Una risata esplosiva scosse il torace del nano. «Solo quelli che sono caduti dalle sedie per il troppo ridere. Un drago che si ubriaca e stramazza! Sono sicuro che ci comporranno qualche ballata che sarà cantata per decenni.» Saphira smosse le ali e distolse lo sguardo altezzosa. «Abbiamo pensato che fosse meglio lasciarti qui, dato che non potevamo muoverti, Saphira. Il cuoco è andato su tutte le furie... temeva che avresti prosciugato tutta la sua migliore riserva, oltre i quattro barili che ti eri già scolata.»

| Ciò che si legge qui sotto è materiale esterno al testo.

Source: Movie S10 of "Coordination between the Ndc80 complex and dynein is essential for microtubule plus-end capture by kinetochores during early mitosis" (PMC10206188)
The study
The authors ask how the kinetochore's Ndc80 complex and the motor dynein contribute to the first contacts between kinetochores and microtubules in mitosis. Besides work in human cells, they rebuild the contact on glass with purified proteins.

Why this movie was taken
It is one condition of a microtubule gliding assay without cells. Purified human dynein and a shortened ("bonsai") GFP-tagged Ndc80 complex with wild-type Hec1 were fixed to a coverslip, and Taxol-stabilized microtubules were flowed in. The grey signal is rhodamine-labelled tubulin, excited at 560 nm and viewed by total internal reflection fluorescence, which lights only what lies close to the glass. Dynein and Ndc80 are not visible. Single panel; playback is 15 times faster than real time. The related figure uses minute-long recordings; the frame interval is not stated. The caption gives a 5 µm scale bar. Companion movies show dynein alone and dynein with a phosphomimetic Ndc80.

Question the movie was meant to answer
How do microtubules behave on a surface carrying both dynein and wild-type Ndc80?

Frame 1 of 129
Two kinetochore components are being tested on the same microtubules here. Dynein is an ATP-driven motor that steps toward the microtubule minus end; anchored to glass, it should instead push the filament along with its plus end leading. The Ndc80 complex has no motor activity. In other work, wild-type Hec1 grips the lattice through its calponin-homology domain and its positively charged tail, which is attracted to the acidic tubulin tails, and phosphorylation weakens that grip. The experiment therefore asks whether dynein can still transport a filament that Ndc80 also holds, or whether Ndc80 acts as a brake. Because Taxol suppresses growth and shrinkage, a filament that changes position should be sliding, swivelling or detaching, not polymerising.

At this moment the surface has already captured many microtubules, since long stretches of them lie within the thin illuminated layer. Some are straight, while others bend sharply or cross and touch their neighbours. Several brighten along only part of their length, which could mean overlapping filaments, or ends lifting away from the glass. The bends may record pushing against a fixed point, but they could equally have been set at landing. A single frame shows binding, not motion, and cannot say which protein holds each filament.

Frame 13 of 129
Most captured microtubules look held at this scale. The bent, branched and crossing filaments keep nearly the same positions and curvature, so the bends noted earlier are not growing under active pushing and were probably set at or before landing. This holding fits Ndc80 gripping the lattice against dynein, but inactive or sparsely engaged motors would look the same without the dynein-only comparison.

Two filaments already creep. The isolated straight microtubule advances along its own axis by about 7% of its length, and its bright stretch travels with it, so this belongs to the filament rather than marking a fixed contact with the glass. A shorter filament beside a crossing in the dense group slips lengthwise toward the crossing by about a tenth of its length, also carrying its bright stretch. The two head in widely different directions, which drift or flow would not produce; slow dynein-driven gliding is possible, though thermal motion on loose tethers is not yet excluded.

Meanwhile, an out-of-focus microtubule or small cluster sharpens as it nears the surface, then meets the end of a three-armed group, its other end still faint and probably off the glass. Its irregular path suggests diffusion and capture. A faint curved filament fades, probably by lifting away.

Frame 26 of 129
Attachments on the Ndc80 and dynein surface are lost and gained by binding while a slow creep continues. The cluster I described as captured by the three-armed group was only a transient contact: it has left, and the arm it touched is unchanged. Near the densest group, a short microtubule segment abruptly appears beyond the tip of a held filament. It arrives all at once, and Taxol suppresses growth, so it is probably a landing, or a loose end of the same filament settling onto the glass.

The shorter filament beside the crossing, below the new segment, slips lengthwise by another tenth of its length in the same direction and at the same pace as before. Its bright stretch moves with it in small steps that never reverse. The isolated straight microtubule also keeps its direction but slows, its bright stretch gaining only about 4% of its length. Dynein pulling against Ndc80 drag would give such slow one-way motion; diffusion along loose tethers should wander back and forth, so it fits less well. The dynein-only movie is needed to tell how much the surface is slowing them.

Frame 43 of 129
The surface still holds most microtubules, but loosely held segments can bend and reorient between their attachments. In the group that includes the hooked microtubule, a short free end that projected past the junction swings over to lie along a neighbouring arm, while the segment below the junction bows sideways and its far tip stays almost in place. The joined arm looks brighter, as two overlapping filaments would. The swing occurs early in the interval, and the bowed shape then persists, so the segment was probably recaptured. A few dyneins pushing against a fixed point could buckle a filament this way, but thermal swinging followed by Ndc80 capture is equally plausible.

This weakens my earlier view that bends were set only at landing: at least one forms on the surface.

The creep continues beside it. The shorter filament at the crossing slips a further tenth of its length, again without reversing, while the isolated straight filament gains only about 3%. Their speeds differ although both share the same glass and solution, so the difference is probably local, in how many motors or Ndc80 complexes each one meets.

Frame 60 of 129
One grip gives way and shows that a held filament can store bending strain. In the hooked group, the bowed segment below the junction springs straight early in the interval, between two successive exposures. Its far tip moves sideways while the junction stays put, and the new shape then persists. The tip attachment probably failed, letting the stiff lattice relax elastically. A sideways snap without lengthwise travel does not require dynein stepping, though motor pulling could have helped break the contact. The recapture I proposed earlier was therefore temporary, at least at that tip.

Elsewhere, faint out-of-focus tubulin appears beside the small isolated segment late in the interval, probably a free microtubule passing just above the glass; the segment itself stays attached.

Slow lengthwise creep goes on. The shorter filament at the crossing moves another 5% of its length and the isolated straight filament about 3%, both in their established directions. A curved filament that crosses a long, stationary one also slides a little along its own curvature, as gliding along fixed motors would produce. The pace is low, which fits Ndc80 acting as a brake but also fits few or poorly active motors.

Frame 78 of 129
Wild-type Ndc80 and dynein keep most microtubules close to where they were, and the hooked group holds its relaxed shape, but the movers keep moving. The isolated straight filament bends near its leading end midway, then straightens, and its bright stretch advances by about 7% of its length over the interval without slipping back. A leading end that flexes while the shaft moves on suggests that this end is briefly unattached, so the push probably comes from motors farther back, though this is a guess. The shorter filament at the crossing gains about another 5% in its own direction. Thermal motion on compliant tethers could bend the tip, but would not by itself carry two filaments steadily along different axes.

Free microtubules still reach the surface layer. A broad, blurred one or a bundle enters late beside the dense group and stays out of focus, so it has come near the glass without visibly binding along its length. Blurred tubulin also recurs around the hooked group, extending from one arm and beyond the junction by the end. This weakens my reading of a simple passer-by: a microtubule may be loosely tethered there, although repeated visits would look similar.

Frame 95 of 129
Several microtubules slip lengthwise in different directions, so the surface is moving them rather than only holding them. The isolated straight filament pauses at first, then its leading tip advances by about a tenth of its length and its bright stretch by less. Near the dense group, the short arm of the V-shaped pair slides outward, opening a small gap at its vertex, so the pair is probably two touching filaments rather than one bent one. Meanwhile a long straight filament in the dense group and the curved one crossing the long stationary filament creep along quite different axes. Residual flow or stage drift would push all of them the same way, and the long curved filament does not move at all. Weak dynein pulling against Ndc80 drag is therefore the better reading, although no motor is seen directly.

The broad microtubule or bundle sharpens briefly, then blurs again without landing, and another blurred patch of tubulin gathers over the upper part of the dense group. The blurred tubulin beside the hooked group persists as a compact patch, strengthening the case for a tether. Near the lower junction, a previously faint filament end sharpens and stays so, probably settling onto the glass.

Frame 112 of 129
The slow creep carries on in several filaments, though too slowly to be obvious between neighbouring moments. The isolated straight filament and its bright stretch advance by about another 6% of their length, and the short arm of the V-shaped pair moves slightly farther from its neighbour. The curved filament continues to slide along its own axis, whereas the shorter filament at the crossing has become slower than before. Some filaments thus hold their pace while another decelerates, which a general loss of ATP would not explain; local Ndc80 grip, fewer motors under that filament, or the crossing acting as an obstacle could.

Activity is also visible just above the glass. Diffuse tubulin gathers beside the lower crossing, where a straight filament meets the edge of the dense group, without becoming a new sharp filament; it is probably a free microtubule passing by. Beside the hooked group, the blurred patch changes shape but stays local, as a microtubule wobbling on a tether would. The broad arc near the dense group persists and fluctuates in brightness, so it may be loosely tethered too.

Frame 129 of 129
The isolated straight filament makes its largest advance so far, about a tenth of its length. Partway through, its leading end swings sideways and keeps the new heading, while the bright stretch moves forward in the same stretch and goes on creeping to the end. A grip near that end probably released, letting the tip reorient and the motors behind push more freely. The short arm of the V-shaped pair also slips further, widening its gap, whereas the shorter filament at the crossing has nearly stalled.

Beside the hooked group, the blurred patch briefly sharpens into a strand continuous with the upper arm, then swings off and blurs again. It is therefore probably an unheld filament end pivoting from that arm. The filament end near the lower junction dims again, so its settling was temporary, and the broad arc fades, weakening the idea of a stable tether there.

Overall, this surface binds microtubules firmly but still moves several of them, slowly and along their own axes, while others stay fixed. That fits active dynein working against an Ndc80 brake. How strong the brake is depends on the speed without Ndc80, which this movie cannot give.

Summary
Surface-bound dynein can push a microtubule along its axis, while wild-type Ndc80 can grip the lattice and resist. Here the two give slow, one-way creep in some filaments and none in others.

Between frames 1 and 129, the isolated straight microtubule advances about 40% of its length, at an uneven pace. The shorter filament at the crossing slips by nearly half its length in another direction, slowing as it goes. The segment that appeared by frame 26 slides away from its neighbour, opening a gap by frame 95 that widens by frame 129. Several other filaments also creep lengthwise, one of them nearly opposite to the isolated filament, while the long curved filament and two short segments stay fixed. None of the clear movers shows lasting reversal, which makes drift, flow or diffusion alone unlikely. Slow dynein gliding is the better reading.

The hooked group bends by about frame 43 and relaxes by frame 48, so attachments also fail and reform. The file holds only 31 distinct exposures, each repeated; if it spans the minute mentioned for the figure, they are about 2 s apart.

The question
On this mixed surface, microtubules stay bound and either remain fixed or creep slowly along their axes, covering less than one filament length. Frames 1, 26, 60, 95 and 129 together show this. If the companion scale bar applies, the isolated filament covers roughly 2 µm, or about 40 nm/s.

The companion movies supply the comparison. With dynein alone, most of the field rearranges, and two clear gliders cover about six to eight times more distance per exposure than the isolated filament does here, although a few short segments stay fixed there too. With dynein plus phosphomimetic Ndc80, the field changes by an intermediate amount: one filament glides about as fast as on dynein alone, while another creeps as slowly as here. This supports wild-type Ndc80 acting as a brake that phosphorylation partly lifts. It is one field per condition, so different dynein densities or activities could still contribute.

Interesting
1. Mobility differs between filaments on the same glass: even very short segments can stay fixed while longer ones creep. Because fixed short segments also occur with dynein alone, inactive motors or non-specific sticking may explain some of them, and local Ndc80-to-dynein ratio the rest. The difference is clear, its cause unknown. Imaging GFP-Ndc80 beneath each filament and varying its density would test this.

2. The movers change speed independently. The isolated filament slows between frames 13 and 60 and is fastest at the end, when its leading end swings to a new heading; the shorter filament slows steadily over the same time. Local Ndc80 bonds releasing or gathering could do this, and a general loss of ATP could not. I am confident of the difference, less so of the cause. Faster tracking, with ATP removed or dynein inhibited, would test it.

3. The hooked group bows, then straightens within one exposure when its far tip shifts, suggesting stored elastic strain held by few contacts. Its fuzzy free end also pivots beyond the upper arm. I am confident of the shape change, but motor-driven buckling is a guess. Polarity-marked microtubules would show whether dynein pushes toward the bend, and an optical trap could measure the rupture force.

E tu una volta hai rimproverato me per aver bevuto! Se mi fossi scolato quattro barili, sarei morto! Questo perché non sei un drago.
Orik spinse un fagotto d'indumenti fra le braccia di Eragon. «Tieni, mettiti questi. Sono più appropriati per un funerale che non quelli che indossi. Ma sbrigati, non ci resta molto tempo.» Eragon si affannò a vestirsi: indossò un'ampia blusa bianca stretta ai polsi, pantaloni scuri, una tunica rossa con fitti ricami d'oro, un paio di lucidi stivali neri e un mantello svolazzante che si allacciò alla gola con una spilla borchiata. Zar'roc era legata a una cintura decorata invece che alla solita striscia di pelle.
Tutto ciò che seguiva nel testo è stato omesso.